Tufts University School of Medicine, Department of Anesthesiology and Pain Medicine, Steward St. Elizabeth's Medical Center, Boston, MA 02135, USA.
J Control Release. 2013 Oct 28;171(2):201-7. doi: 10.1016/j.jconrel.2013.06.038. Epub 2013 Jul 18.
Local drug delivery preferentially loads target tissues with a concentration gradient from the surface or point of release that tapers down to more distant sites. Drug that diffuses down this gradient must be in unbound form, but such drug can only elicit a biologic effect through receptor interactions. Drug excess loads tissues, increasing gradients and driving penetration, but with limited added biological response. We examined the hypothesis that local application reduces dramatically systemic circulating drug levels but leads to significantly higher tissue drug concentration than might be needed with systemic infusion in a rat model of local epicardial inotropic therapy. Epinephrine was infused systemically or released locally to the anterior wall of the heart using a novel polymeric platform that provides steady, sustained release over a range of precise doses.

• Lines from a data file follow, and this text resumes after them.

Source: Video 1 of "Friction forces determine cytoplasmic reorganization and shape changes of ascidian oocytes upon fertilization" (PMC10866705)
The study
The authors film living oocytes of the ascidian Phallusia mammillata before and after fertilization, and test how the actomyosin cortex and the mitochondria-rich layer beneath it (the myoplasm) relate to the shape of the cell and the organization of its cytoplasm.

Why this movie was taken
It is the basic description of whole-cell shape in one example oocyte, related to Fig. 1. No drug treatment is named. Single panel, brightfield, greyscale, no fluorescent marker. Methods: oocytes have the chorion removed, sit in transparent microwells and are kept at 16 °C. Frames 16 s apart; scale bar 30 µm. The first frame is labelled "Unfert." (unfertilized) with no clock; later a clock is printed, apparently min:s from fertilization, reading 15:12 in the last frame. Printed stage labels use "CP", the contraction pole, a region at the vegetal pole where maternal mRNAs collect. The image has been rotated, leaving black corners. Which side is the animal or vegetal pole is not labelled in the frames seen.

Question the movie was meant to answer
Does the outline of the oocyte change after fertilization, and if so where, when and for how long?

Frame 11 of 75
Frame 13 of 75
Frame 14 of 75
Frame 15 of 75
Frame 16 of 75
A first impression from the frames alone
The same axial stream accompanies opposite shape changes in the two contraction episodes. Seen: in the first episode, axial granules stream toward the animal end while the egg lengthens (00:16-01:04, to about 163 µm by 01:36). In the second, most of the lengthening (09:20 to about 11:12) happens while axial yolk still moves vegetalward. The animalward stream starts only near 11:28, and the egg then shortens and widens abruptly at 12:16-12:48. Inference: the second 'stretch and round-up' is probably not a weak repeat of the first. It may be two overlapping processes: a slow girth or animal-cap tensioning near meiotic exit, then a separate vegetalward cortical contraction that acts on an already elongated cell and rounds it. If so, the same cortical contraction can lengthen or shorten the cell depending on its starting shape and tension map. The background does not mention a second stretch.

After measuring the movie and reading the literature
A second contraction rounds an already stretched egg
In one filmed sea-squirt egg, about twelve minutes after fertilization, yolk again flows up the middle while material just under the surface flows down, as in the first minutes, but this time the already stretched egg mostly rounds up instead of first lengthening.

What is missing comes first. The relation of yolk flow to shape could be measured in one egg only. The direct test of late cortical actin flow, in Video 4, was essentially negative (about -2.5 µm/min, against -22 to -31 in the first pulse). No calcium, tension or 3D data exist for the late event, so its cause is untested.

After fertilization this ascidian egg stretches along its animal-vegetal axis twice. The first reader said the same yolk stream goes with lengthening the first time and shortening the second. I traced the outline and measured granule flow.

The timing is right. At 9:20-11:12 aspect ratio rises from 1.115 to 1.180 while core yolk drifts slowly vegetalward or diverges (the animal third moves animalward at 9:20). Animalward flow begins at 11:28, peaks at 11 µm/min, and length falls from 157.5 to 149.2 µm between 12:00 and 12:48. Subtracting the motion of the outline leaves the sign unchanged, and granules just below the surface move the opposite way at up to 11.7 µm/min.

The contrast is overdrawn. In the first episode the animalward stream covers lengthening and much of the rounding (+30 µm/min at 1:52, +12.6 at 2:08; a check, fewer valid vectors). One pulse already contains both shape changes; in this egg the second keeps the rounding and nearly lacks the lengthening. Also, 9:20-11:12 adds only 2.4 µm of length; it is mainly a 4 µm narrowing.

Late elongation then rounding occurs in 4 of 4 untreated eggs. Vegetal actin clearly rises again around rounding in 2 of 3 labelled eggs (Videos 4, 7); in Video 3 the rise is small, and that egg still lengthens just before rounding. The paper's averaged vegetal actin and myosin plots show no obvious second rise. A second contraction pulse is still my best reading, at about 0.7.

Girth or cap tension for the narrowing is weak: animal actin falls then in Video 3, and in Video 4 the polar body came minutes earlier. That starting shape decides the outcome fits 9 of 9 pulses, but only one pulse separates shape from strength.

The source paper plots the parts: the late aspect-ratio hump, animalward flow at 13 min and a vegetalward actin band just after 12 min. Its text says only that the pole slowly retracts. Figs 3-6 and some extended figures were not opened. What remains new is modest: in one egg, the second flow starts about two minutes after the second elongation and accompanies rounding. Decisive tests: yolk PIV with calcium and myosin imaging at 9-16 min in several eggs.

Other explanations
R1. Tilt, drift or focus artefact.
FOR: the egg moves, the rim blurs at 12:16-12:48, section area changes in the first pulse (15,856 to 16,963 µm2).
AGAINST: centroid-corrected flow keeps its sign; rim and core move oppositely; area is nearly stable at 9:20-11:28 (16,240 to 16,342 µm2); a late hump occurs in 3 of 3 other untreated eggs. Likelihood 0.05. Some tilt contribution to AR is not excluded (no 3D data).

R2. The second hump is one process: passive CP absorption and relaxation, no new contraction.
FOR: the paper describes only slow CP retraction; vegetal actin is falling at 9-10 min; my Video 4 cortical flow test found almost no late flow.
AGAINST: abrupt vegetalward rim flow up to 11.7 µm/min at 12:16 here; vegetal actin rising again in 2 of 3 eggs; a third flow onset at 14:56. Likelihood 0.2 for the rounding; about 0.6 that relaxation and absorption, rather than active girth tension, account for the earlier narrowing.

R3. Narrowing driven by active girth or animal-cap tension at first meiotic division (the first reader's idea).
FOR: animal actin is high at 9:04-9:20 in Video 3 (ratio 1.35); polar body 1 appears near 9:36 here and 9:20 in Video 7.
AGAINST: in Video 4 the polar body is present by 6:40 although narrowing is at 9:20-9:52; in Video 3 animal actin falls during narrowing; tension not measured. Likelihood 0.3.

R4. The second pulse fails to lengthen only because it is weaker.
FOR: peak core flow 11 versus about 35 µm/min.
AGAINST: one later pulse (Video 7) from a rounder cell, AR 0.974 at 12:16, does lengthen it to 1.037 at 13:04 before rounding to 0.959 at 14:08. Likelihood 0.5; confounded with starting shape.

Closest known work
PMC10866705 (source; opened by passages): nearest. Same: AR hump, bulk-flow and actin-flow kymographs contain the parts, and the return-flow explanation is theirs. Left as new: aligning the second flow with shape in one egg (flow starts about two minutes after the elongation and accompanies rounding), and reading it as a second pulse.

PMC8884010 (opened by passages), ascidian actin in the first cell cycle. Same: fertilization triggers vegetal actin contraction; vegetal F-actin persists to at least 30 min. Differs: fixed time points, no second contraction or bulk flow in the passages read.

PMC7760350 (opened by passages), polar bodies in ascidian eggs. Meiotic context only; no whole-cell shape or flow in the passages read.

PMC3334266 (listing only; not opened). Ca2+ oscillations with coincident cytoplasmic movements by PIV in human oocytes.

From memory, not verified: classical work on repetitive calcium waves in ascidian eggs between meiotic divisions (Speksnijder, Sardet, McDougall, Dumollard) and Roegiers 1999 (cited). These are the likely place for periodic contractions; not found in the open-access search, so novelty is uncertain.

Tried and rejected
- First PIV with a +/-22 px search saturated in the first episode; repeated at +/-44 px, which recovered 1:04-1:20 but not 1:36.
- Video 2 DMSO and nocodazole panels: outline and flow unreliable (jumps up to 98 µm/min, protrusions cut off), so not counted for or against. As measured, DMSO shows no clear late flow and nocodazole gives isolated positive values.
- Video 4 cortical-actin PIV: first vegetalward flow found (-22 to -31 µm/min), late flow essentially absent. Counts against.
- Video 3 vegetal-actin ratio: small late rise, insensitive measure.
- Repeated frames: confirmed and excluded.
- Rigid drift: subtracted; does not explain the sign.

Epinephrine tissue concentration, upregulation of cAMP, and global left ventricular response were measured at equivalent doses and at doses equally effective in raising indices of contractility. The contractile stimulation by epinephrine was linked to drug tissue levels and commensurate cAMP upregulation for IV systemic infusion, but not with local epicardial delivery. Though cAMP was a powerful predictor of contractility with local application, tissue epinephrine levels were high and variable--only a small fraction of the deposited epinephrine was utilized in second messenger signaling and biologic effect. The remainder of deposited drug was likely used in diffusive transport and distribution. Systemic side effects were far more profound with IV infusion which, though it increased contractility, also induced tachycardia and loss of systemic vascular resistance, which were not seen with local application. Local epicardial inotropic delivery illustrates then a paradigm of how target tissues differentially handle and utilize drug compared to systemic infusion.
局部给药通过从释放表面或释放点开始逐渐变细的浓度梯度优先将目标组织加载药物,药物沿着这个梯度扩散必须处于未结合状态,但这种药物只能通过受体相互作用产生生物学效应。药物过量会增加组织的药物浓度梯度并促进渗透,但生物反应增加有限。我们检验了这样一个假设,即局部应用会显著降低系统循环药物水平,但在局部心外膜变力治疗的大鼠模型中,与全身输注相比,会导致组织药物浓度显著升高。使用一种新型聚合物平台,将肾上腺素全身输注或局部释放到心脏前壁,该平台可在一系列精确剂量范围内提供稳定、持续的释放。在等效剂量和同等有效提高收缩性指数的剂量下,测量肾上腺素的组织浓度、cAMP 的上调和整个左心室的反应。肾上腺素的收缩刺激与 IV 全身输注的药物组织水平和相应的 cAMP 上调有关,但与局部心外膜给药无关。尽管 cAMP 是局部应用时收缩性的有力预测因子,但组织内肾上腺素水平很高且变化很大——只有一小部分沉积的肾上腺素被用于第二信使信号和生物学效应。其余的沉积药物可能用于扩散运输和分布。IV 输注的全身副作用要严重得多,尽管它增加了收缩性,但也引起了心动过速和全身血管阻力的丧失,而局部应用则没有。局部心外膜变力治疗因此说明了一个范例,即靶组织如何与全身输注相比,以不同的方式处理和利用药物。